Por Lenio Luiz Streck
Tempos interessantes estes em que vivemos: tempos em que o clamor social é capaz de afastar a densidade principiológica da Constituição que lhe dá sustentação. Tempos em que a “voz das ruas”, seja lá o que isso signifique, é capaz de dizer que, onde está escrito x, deve-se ler y.
Em países como nosso, uma visão de uma “realidade social” que vem para substituir a Constituição e sua força normativa é uma temeridade. Porque, quando a voz das ruas vale mais que a Carta Maior, viramos uma espécie de democracia plebiscitária. E essa democracia plebiscitária, por sua vez, acaba por validar um Judiciário plebiscitário.
Afinal… O que é isto — a voz das ruas? Quando um ministro do Supremo diz “Estou atendendo ao anseio popular”, “Temos de ouvir a voz das ruas”, eu estarei aqui para dizer “Alto lá! Como se afere isso? Como se determina e mede a voz das ruas? Tem uma pesquisa?”.

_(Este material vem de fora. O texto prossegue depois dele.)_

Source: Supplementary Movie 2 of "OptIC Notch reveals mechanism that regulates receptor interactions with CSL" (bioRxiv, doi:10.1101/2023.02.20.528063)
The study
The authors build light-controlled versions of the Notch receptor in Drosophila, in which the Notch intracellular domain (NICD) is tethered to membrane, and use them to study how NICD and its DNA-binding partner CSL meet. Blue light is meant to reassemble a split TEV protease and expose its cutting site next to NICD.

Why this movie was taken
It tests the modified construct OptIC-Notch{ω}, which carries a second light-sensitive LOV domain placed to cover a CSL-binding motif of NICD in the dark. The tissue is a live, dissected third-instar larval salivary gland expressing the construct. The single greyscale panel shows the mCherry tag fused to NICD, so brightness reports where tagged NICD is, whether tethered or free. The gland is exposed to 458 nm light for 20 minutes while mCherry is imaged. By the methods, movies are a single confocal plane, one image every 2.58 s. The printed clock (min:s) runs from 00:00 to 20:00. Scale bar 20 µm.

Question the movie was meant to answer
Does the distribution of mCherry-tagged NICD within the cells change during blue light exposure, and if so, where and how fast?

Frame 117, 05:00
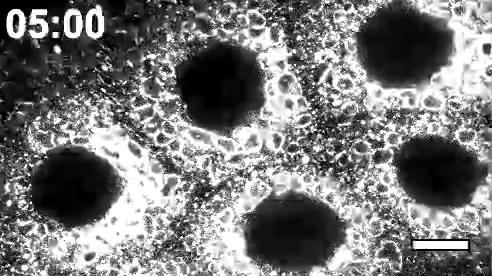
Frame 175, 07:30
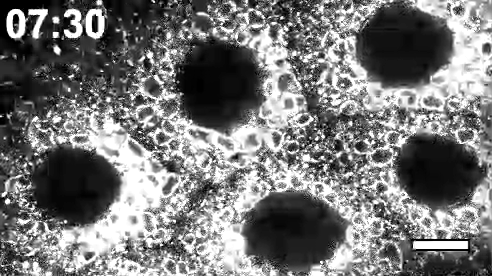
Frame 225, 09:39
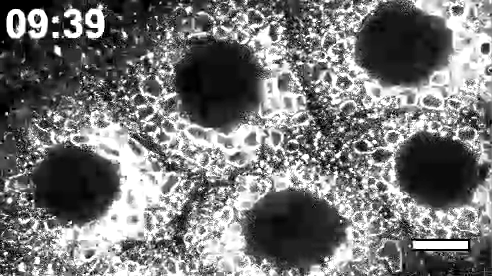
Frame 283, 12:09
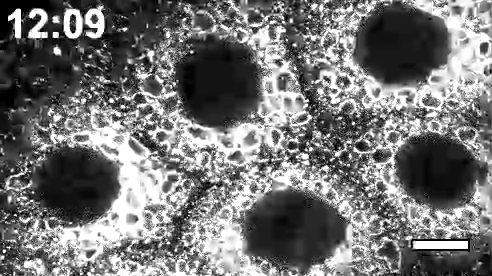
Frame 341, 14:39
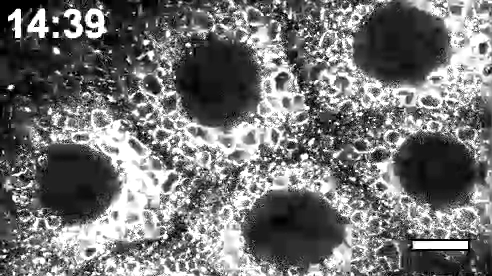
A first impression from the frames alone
Slow, nearly parallel nuclear filling with no plateau, in nuclei that start at different levels. Seen: all five nuclei go from near black to diffuse dark grey. The gain is convincing only after about 5-7 min and is still under way near 20 min. The lowest nucleus starts greyest and ends greyest, yet the gains look similar. Known: LOV photoconversion takes far less than minutes, so a later step should set the pace. Inference: protease reassembly, cutting, import or retention limits entry, and similar gains despite different starting levels hint at a limit shared by the cells. Alternatives are passive entry of an mCherry fragment clipped from NICD in degradative compartments, a light-independent leak in the dissected gland, or out-of-focus haze. The early lag may be partly false, because compression blackens the noisy nuclei after the first frame.

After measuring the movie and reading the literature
Steady nuclear filling is real; shared limit isn't shown
Under blue light the tagged Notch fragment builds up steadily, without levelling off, in all five nuclei for 20 minutes, as the authors already plot beside a flat dark control, while the apparent delay of several minutes cannot be told apart from display clipping and compression, and a limit shared by the cells is not shown.

Notch intracellular domain (NICD) tethered to membranes should be freed when blue light rebuilds a protease and exposes its cutting site. Two things cannot be settled from this movie: when filling begins, and what limits it. What is solid is that all five of five nuclei fill with diffuse mCherry over 20 minutes while the cytoplasm dims by 13%, and none levels off. Saturating curves fitted after 6 minutes prefer time constants of 20 minutes or longer; the lower bootstrap bounds are 10-30 minutes, and a simulated plateau was recovered correctly. One nucleus, the top one, may slow slightly.

The delay is unreliable. A third to nearly two thirds of nuclear pixels start clipped at zero, the codec then darkens them further, and later brightness climbs in keyframe steps. Depending on how the clipped start is treated, the delay runs from almost five minutes to below zero. Adding noise and clipping to Movie 1 lengthened its delay in four of four nuclei. Unaltered, Movie 1 suggests about one minute, like Fig. 1D. 'Parallel' is only approximate: slopes differ 1.55-fold.

Haze is not the main cause: the innermost core gains 29-37 levels in five of five nuclei, as much as the rim. Against this, nuclei shrink 7-25% in the plane and Movie 1 nucleoli brighten a little too, so a contribution remains possible. The authors' dark controls stay flat, but none is supplied as a movie. Target binding and transcription after light show working NICD is freed; some free mCherry is not excluded.

Which step sets the pace is untested. Cutting from a large pool is the simplest reading: light-freed NICD that needs no cutting peaks in ten minutes in fly embryos, though with an engineered import signal. A limit shared by the cells is not shown. In Movie 1, four nuclei in one gland, slopes vary 1.73-fold and follow perinuclear brightness (r 0.73-0.99 by ring; the widest ring is not significant). In Movie 2 five nuclei show no such trend, but its cytoplasm is saturated, so neither side is decided.

The paper already plots this: Fig. 3C shows the near-linear rise at 458 nm with a flat dark control, and Fig. 2G shows the parent construct flattening only after more than an hour. The published version reports the same experiment. The filling is genuine, ordinary and already reported; left over are per-cell slopes and a caution about reading delay from this clipped movie.

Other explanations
1. Light-independent leak: dark mean flat; about 3%. Not testable in this gland itself.
2. Haze or focus drift. For: nuclei shrink 7-25% in area, drift up to about 10 px, 3-Airy pinhole. Against: the central 8-px core gains 29-37 levels in 5 of 5 nuclei, about as much as the rim, while cytoplasm dims; the dark corner falls overall 30 to 26 although it rose briefly to about 41 near 8-9 min; Movie 1 nucleoli stay darker than nucleoplasm, though they too brighten (A 2.8 to 23, B 1 to 9, C 2 to 6, D 5 to 15). A part is possible, most in the left nucleus, which shrinks 25% and has the steepest slope. About 5% as the main cause.
3. Free mCherry clipped in degradative compartments: dark and 496 nm controls oppose a light-independent clip; functional NICD is freed; no immunoblot found. About 7% as the main cause.
4. Import or retention as the slow step rather than cutting: compatible with every measurement here; about 25%, with about 20% undecided or mixed.
5. Biological lag of about 1 min (CRY/CIBN assembly): compatible with Movie 1 and Fig. 1D; Fig. 3C shows little lag for 458 nm. Longer lag is not measurable here.

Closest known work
Nearest: PMC10309584 (opened at passages), the published version: same constructs, movie and time courses; nothing is left as new except per-cell slopes and the warning about the movie's clipped start.
PMC8441390 (opened at passages): light-released NICD reaches its maximum in fly embryo nuclei at about 10 min; no proteolysis, engineered import signal, and it plateaus.
PMC11482626 (opened at passages): CRY2/CIBN plus LOV-caged TEV release from plasma membrane; mitochondrial, HEK cells.
PMC9118860 and PMC8313864: listings only, not opened.

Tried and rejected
Drift: tracked discs give the same rise. Duplicate frames: none. Slope versus cytoplasm in Movie 2: negative or none, not significant, saturated. Onset time per nucleus: abandoned, as clipping and keyframe steps dominate. Clipped-Gaussian start: its lags come out negative, so it probably overcorrects; used only to bracket. Dark patch in the lowest nucleus: blocky, may be a nucleolus, not pursued.

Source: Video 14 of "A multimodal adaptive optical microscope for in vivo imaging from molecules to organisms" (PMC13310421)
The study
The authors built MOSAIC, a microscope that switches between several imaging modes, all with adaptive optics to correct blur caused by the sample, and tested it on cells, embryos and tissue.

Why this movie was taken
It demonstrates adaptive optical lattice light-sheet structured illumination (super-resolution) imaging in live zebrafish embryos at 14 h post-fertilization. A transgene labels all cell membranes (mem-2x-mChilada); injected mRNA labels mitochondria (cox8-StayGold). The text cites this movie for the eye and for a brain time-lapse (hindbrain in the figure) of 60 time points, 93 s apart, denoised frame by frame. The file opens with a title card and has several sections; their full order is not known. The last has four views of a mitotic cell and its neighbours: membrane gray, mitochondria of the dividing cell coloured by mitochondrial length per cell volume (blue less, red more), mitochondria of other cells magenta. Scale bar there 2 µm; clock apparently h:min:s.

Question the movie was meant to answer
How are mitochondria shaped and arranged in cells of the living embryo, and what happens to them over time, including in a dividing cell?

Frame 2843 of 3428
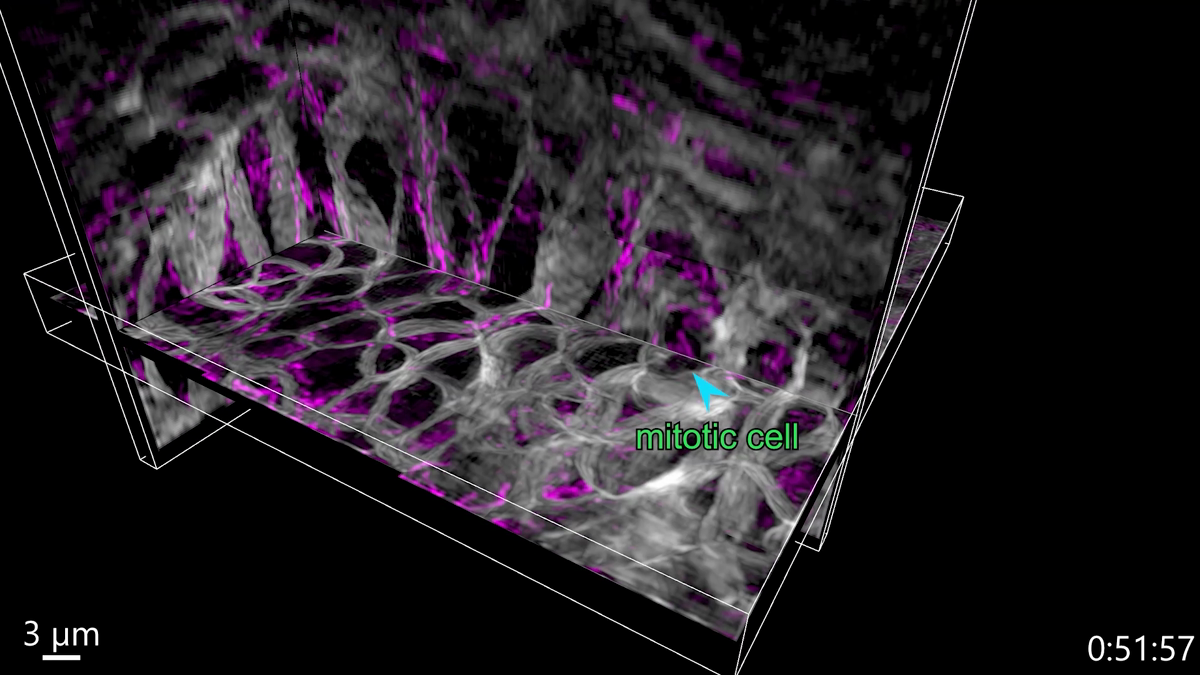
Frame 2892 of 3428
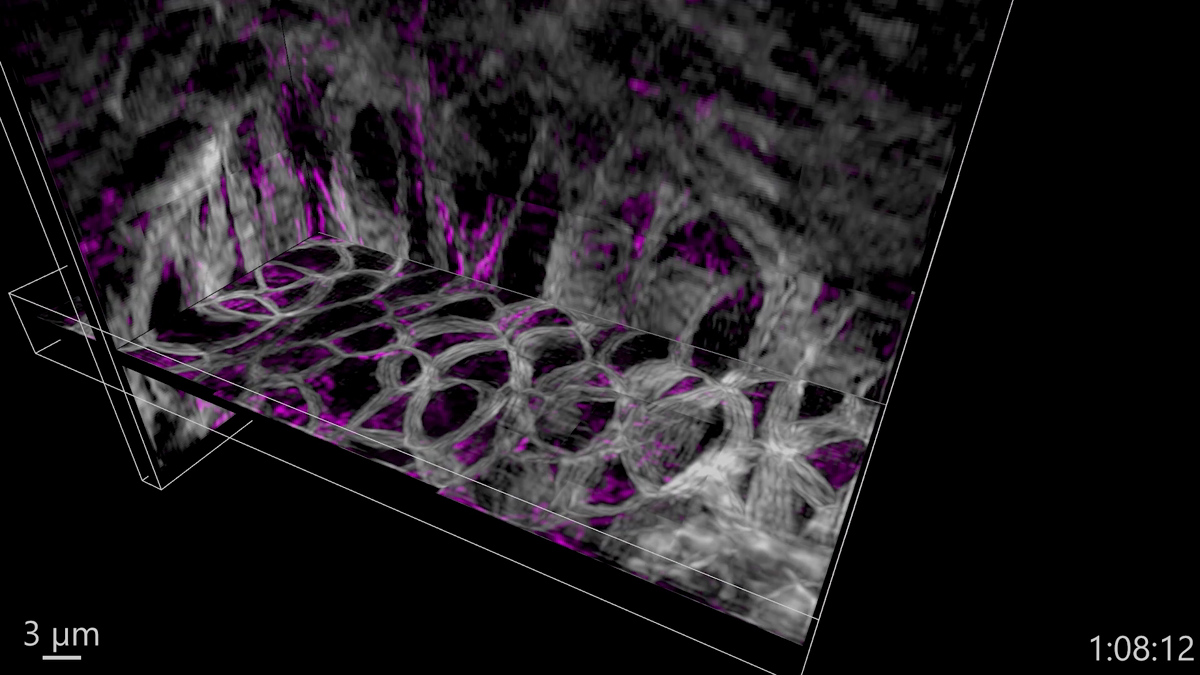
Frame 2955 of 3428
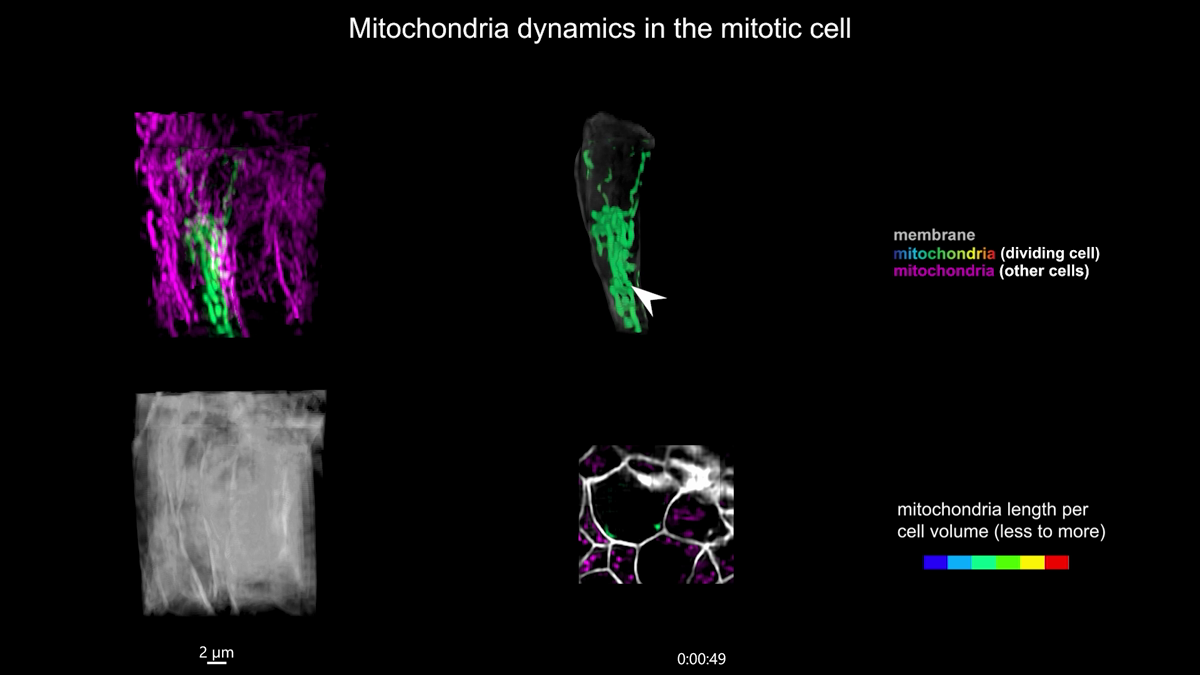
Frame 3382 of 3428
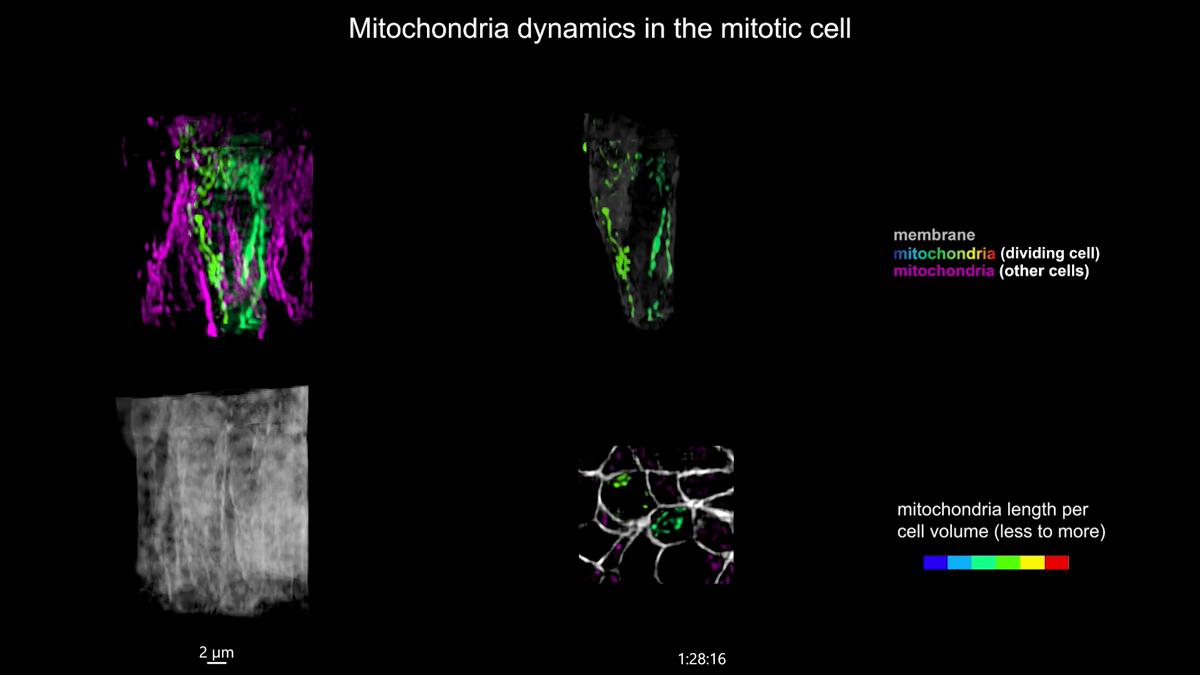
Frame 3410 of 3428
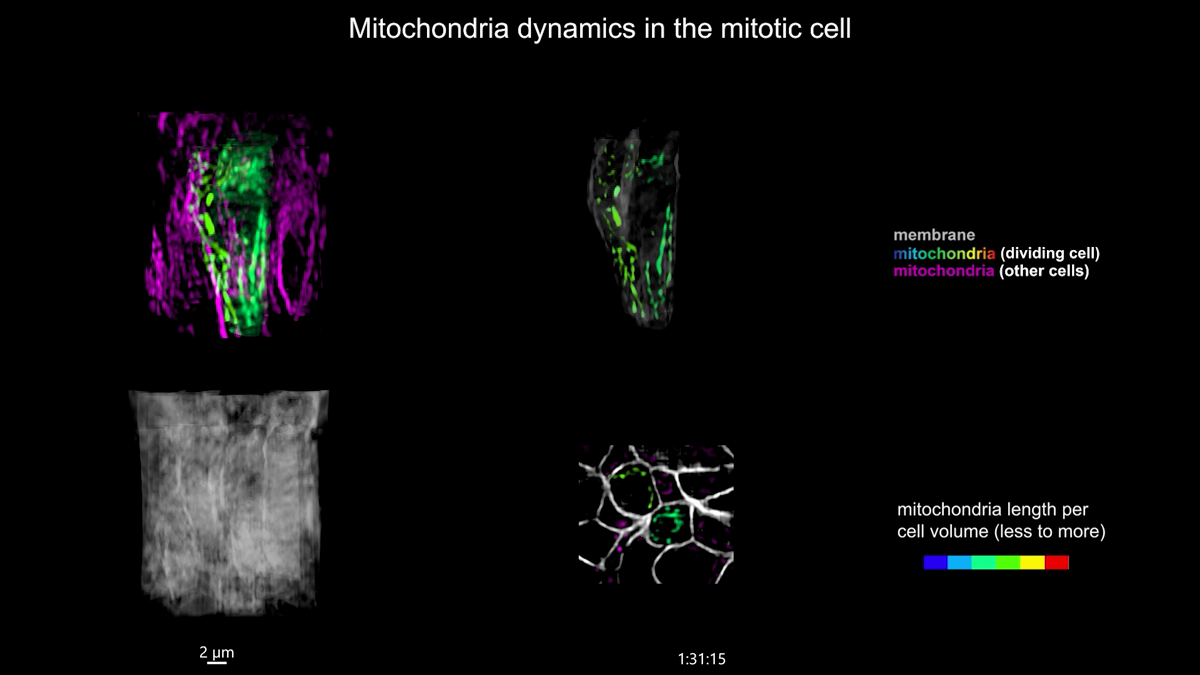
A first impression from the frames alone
Sisters start on opposite sides of the mother's mitochondrial length-per-volume score, then move closer. Seen: the mother stays on the third scale step. Just after cleavage (0:53:48 to 0:55:01) one daughter scores on the second step and the other upper-middle, so the two values straddle the mother's. By 1:14:26 they are close, mainly because the lower one rises. Inference: values either side of the mother's are what unequal sharing of a roughly conserved mitochondrial length would give. The lower daughter's later rise would need added length, shrinking volume or better detection. Known: unequal mitochondrial inheritance has been linked to neuronal fate in chick neuroepithelium. One division, a stepped scale and automated segmentation keep this preliminary.

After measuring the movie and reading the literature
Sister cells scored differently for mitochondria; cause unclear
In the one scored division, two sister brain cells in a zebrafish embryo are coloured as having different amounts of mitochondria per cell size, but the one coloured as poorer soon shows at least as much mitochondrial length, so the movie cannot show that mitochondria were shared unequally.

This rests on one division. The test that would settle it, 3D mitochondrial length and cell volume for mother and daughters, cannot be run from the movie, and my projected substitute for that ratio failed its control.

What is seen is as the first reader wrote. A neuroepithelial cell in the zebrafish brain divides. The mother's mitochondria stay on step 3 of six. The split is first seen at 0:52:34, and the daughters then sit on steps 2 and 4. Between 1:07:15 and 1:08:28 the lower one moves to step 3; its sister never changes. The cells keep their places in the xy panel. If steps are equal, the gap is 0.1 to 0.3 before and 0 to 0.2 after, so convergence holds for steps but not necessarily for values.

Does the lower daughter hold less mitochondrial length? At the recolouring it does: the projected ratio is 0.45 to 0.73 at frame 3205, and 0.51 to 0.91 at 3199. This supports the first reader. But at 3193 the same side had more (1.10 to 1.48), and in 11 of 12 sampled frames from 3211 to 3277 the low-scored daughter had more than its sister, at every threshold. These frames are not independent and sisters overlap in the later ones. At the step change I saw no gain in length and no loss of area in the one slice available. A lasting deficit of length is therefore unlikely; a brief one is possible.

Length per volume is what the colour encodes, and here I cannot judge. On four isolated cells my proxy ordered step 2 below step 3 in 28 of 28 frames, but gave step 1 against step 3 as 0.84 where less than 0.5 is expected, and misordered steps 1 and 2 in 20 of 28.

Three causes remain untested. Segmentation is my first choice (about 50%): membranes are open or faint when the pair is split, cyan mitochondria lie outside the drawn surface in Fig. 5e, and the process is cut by the crop. A larger volume in the daughter keeping the basal process is next (25%), though silhouettes and one slice do not favour it. Transient unequal length is third (15%).

Fig. 5e already prints the split, uncommented; Supp. Figs 19 to 21 add no numbers on this cell. Unequal inheritance is established in chick over many divisions (PMC12706016), and straddling densities in worm (PMC12322191). Only the later one-step rise, in one cell, is left as new.

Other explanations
1) Larger volume in the lower daughter, with similar or more length (about 25%). For: it keeps the basal process and shows more projected length in 11 of 12 frames; depth is unseen. Against: silhouette volume ratio 0.77-1.56 from 3211 to 3247, mostly below the roughly 1.6-2 needed; smaller xy area than its sister from 3235, in one slice.
2) Unequal inheritance of mitochondrial length, corrected within minutes (about 15%). For: less length in the lower daughter at 3199-3205, probably one or two time points, as the reader proposed; chick precedent. Against: 3193 is opposite, 11 of 12 later frames are not lower, and the colour changes only about 14 min later.
3) Lasting unequal inheritance of length (about 5%). Against: the same 11 of 12 frames.
4) Label swap, camera rotation, bleaching of hue or compression (together about 5%). Against: continuous xy positions and fixed palette hues.

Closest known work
Nearest: PMC12706016 (opened, passages read). Chick neuroepithelium, live: sister mitochondrial volumes are often unequal after cytokinesis, sister cell volumes nearly equal, the poorer sister becomes a neuron. Same: sister comparison in live vertebrate neuroepithelium. Differs: many divisions, mitochondrial volume, fates followed.
PMC12322191 (opened, passages read). C. elegans QL.p: density 0.041 in the mother, 0.047 and 0.028 in the daughters, so straddling is known. Differs: worm, unequal cell sizes.
PMC13310421 (source, opened): same cell, same split in Fig. 5e.
Left as new: only the movie's single later one-step rise in one zebrafish daughter, cause untested. My searches returned no equivalent zebrafish measurement.

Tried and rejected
Against my own reading: the length-per-volume proxy failed its two-step control (step 1/step 3 median 0.84; step 1 below step 2 in 8 of 28 frames), so I withdrew the claim that density contradicts the colours. The deficit at 3199-3205 favours the first reader. In the control, length alone does not rank the score either (step 2/step 6 length ratio 1.27). Moving the interface by up to 6 px widens the density ratio to 0.23-2.88.
Rejected: label swap; hue drift. Not supported: visible length gain or slice-area loss at the switch. Not decidable: a neighbour taken for the lower daughter at 3205-3217; mother/daughter conservation, because the mother's projected mitochondria overlap. Ignored: watershed leak at 3295 (14,345 px). Video 8 has no score.

“A-há! Pegamos o professor Lenio”, alguém dirá. “Temos uma pesquisa.”
Bom, se a resposta for “sim, há uma pesquisa”, aí, paradoxalmente, o Judiciário não precisaria existir. A tese da voz das ruas torna o Judiciário autofágico. Porque se o anseio popular vale mais que a Constituição, caímos em um paradoxo: uma vez que podemos demonstrar o que pede o anseio popular, que vale mais que tudo, o Judiciário passa a ser dispensável.
Na verdade, nestes 30 anos da Constituição, ainda há um déficit considerável acerca do verdadeiro papel do rule of law. As faculdades de Direito colaboraram enormemente para que o ensino do Direito viesse a ser substituído por péssimas teorias políticas do poder. Resultado: na hora em que precisamos de resistência constitucional, o debate é tomado por posições ideológicas, em que soçobra(ra)m as garantias constitucionais.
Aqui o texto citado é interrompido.